Pest Control: Thrips

There are many species of thrips, approximately 6,000 species have been described by entomologists. Thrips are worldwide pests with a wide range of host plants, the main ones being vegetable crops, field crops, flowers, fruit trees, citrus, and many ornamental plants. Some thrips are predators of other insects or mites, thus scouting and identification are crucial.

Two of the most common species of thrips are the Western Flower Thrip and the Tobacco Thrip


The western Flower Thrips (Frankliniella occidentalis) is a worldwide pest with a wide range of host plants. A year-round invasive pest, they are less destructive during wet weather. The western flower thrips is a small insect with a narrow body (up to 1.2 mm in length) and yellowish in color. The male is smaller and lighter in color than the female; both have feathered wings and in the resting state they form a dark line along the back (where the wings meet).

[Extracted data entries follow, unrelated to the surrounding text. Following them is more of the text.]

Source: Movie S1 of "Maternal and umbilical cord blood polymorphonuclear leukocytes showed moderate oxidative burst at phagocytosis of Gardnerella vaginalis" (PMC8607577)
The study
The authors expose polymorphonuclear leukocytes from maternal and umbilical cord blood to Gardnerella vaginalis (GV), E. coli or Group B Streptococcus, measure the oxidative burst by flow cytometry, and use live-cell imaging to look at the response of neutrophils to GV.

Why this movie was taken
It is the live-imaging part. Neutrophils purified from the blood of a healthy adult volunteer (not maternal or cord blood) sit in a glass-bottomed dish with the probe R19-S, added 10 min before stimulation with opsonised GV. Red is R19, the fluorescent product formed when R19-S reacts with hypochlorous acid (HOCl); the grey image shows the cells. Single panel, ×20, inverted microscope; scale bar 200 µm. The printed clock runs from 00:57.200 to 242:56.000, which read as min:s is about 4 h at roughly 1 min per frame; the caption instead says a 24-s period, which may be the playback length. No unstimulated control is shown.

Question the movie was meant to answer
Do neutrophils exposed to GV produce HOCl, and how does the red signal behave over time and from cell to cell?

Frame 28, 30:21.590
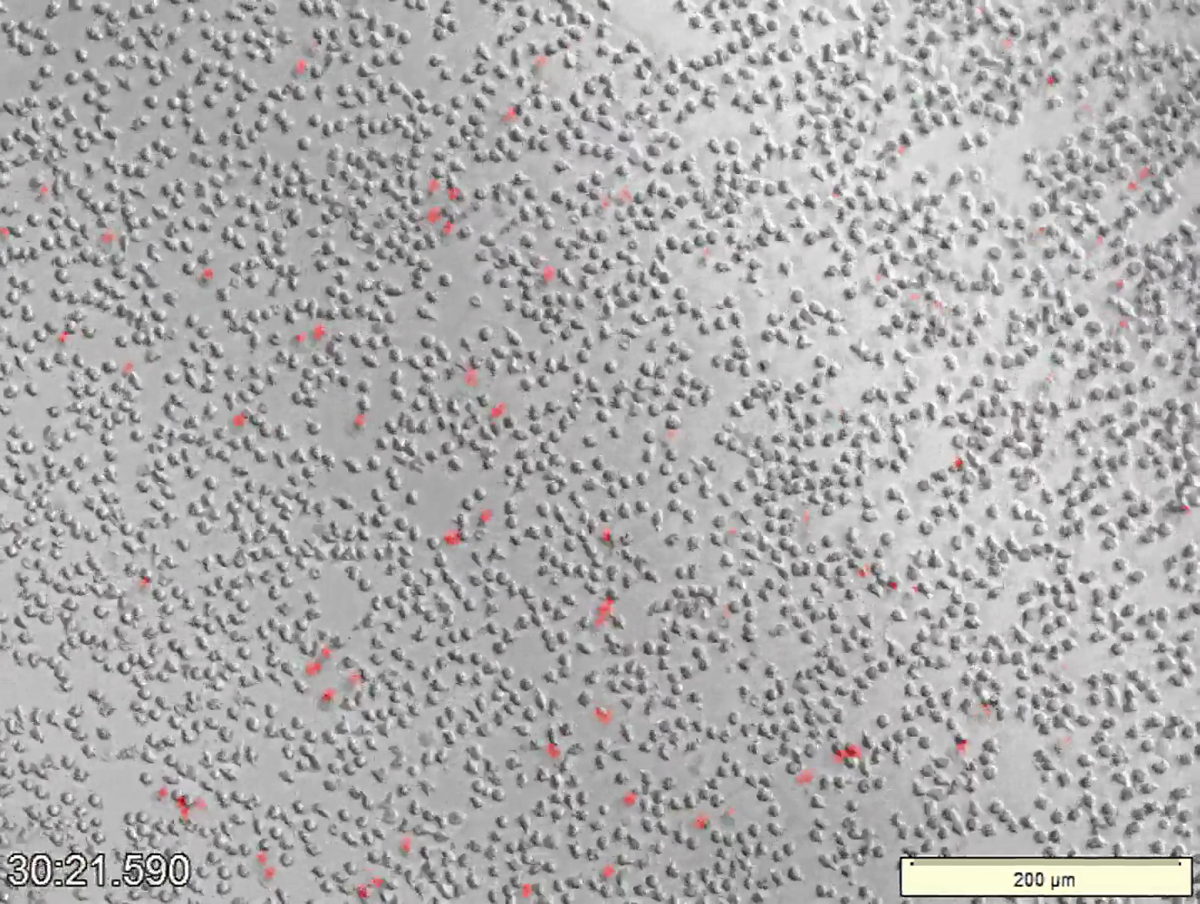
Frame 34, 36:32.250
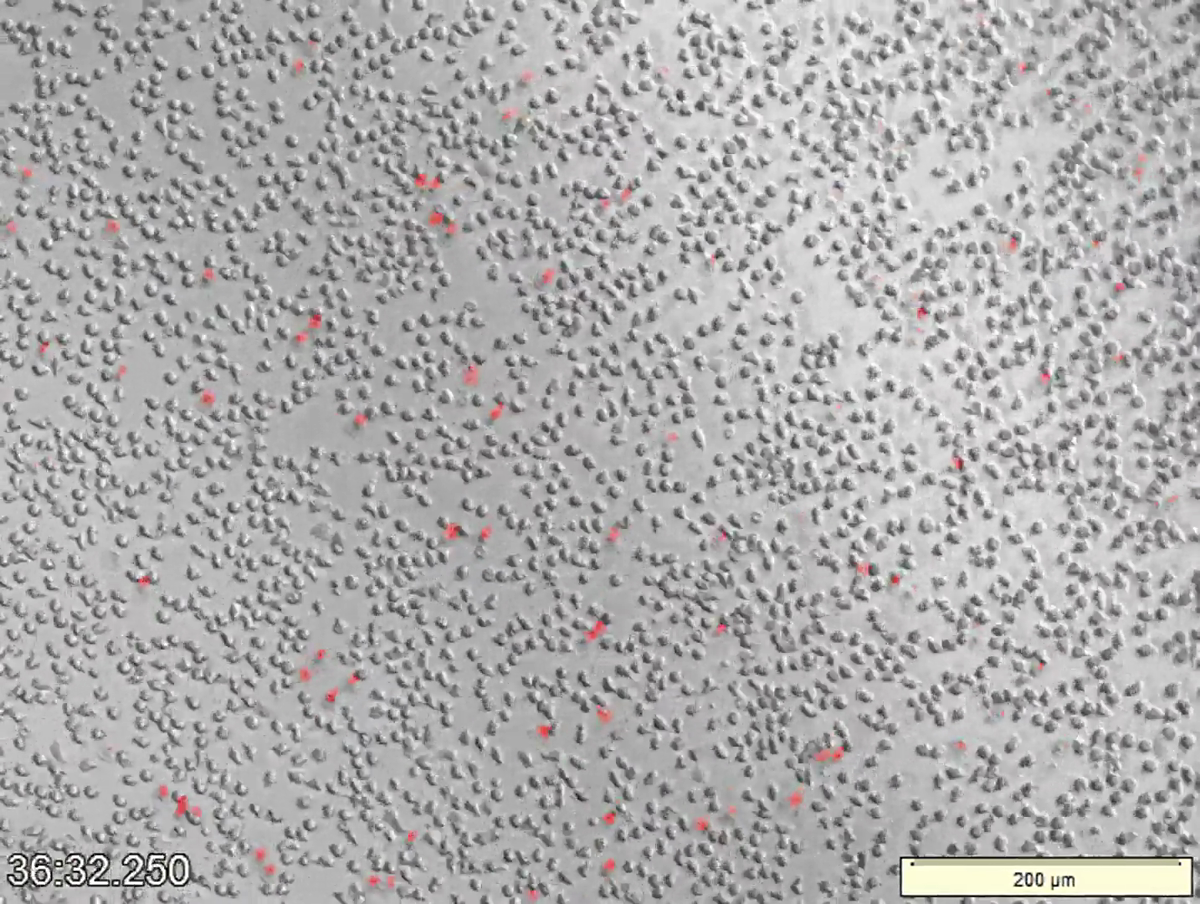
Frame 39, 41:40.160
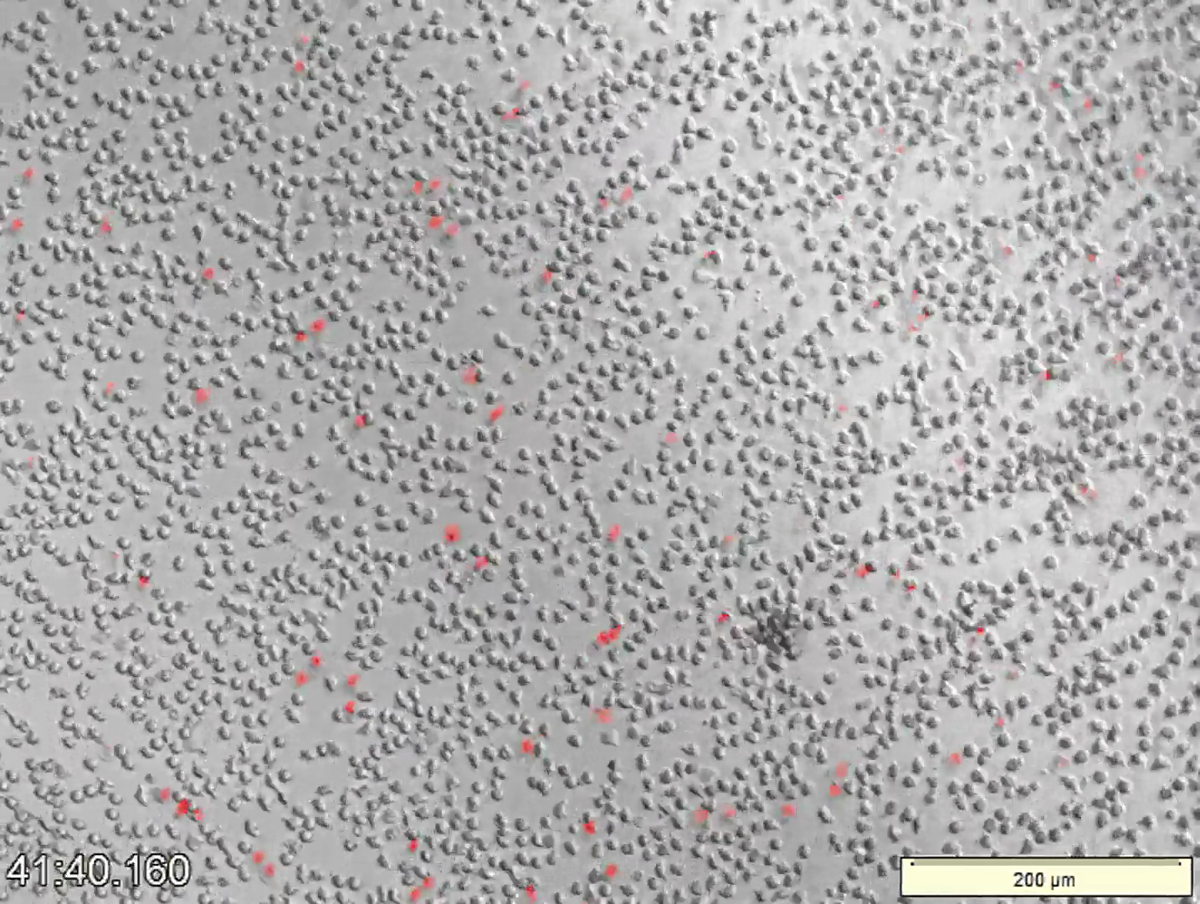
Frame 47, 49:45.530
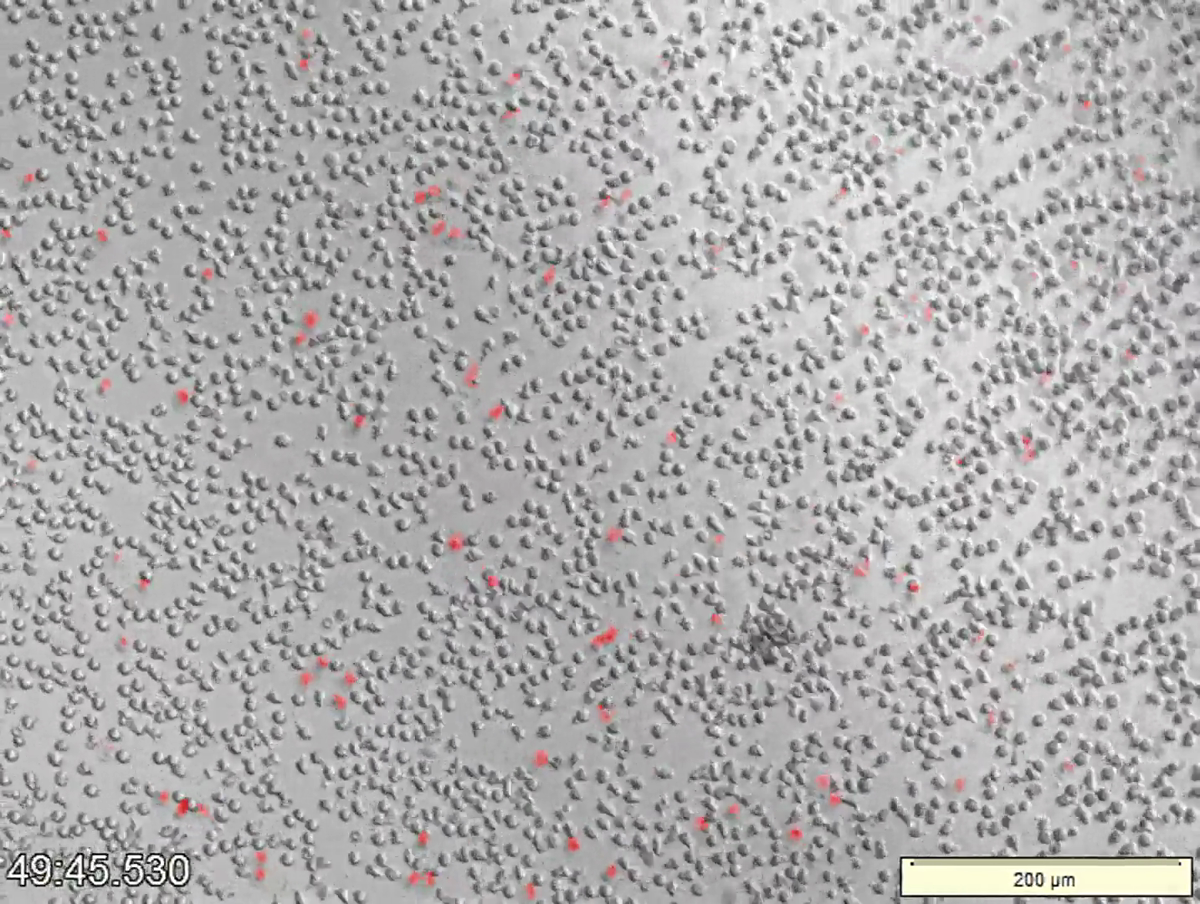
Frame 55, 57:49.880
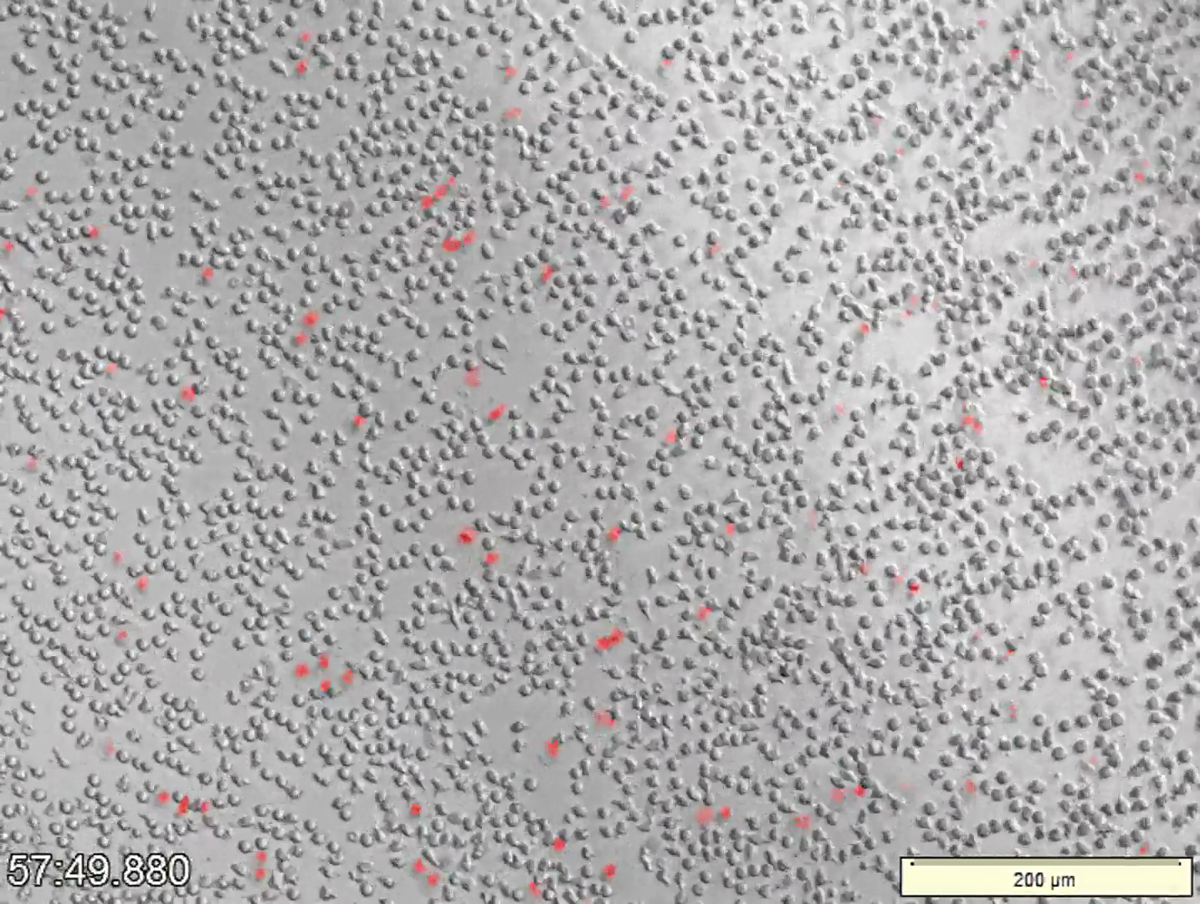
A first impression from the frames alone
One brief swarm forms on a pale R19-negative cell and dissolves without HOCl product. Seen in the frames: a pale swollen cell lies in an open patch from about 31 minutes. Elongated neighbours converge by 37:30, pack into a cluster about 40 µm wide, hold for at least eleven minutes, then loosen and disperse by 57:49. No clear R19 develops in the cluster. Swarming is known to use damage signals and leukotriene B4, but the signal here is a guess. The unusual points are that it happens only once among some 2,300 cells, that it reverses, and that recruitment is uncoupled from detectable HOCl. The fate of the core cell was not followed: it may have been removed, broken up or left behind.

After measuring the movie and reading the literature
One brief neutrophil swarm forms, then disperses
Once in a four-hour recording of one dish, white blood cells piled within about three minutes onto a pale, rounded object, making a knot about 40 micrometres wide that loosened over the next 20 to 30 minutes; the knot shows no red HOCl dye, but with about 3% of cells red that is about what chance would give.

What cannot be tested comes first. There is one swarm, one movie, one donor, no unstimulated control, no death dye, no labelled bacteria and no inhibitor. Cause and mechanism are therefore open, and automated tracking did not show inward movement: cells travel about one cell spacing per frame and links fail in the pile.

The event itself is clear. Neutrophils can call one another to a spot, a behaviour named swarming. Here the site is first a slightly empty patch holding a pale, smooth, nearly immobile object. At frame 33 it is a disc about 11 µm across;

Tobacco thrips (Frankliniella fusca) is a worldwide pest with a wide range of host plants. The tobacco thrips is a small insect with a narrow body; females are usually brown or black and the males are yellow, having eight segmented antennae. Some are winged (macropterous) and other aren’t (brachypterous).

Thrips can inflict various kinds of damage on a crop.

Direct damage

Adults and nymphs feed on plant sap reducing the chlorophyll content, thus causing yellowing of foliage, accompanied sometimes by dehydration and defoliation. If the infestation occurs early enough in the season, the death of young plants. Damage to the flowers appears as light spots on the petals, necrosis, blackening of the margins of the petals and discoloration of the flowers.

Indirect damage

The indirect damage is caused by the transfer of harmful viral diseases such as Tomato Spotted Wilt Virus (TSWV) and various disease vectors, such as Botrytis and Alternaria, which may penetrate via feeding sites. The typical signs of damage on fruit are silvering in sweet pepper, bronzing in strawberry, malformation in cucumber, and small perforations in tomato. In addition, there is a decrease in yield because of the falling of fruit.

Natural Enemies

There are specific natural enemies for different species of thrips.

The primary beneficial insects that are natural enemies of whiteflies are as follows: 

(Click the name of the beneficial insect for additional information) 

BioCucumeris - (Neoseiulus cucumeris) is a predatory mite widely used in the control of immature thrips (egg and larvae) as well as other species of mites. Although very small (1mm), BioCucumeris can be recognized by its oblong shape and quick mobility along the underside of leaves and in flowers.

BioStratiolaelaps - (Stratiolaelaps scimitus) is a soil-dwelling predatory mite whose nymphs and adults feed on fungus gnat larva, thrips pupae and other small invertebrates. These predatory mites stay at the base of plant stems and on the soil, rarely transferring onto the plant itself.

BioSwirski (Amblyseius swirskii) is an efficient predatory mite used for the control of young stages of the western flower thrips as well as the eggs and young nymphs of whiteflies. It also feeds on red spider mites as well as on broad mites.

BioAtheta - (Dalotia coriaria) is a fast-moving, soil dwelling rove beetle. A generalist predator, it feeds on a wide range of small insects and mites but is primarily an egg predator. BioAtheta is used in the control of fungus gnats, thrips pupae, shore flies, moth fly larvae, root mealybugs, springtails and other small arthropods.

BioOrius - (Orius laevigatus) is a predatory minute pirate bug equipped with piercing-sucking mouth parts, and two pairs of wings, the front pair being partially rigid. The adult is brown-black with grey spots.

BioSf - An entomopathogenic nematode containing infective juveniles of Steinernema feltiae in an inert carrier.

In addition to these insects, the following insects also target thrips along with their primary enemies:

BioAndersoni - (Amblyseius andersoni) is a predatory mite that feeds on small arthropod prey and pollen. BioAndersoni is less than 1mm in length and is often used in tomatoes due to its ability to maneuver between trichomes.

BioCalifornicus - (Neoseiulus californicus) is an effective predatory mite of a wide array of pest mites.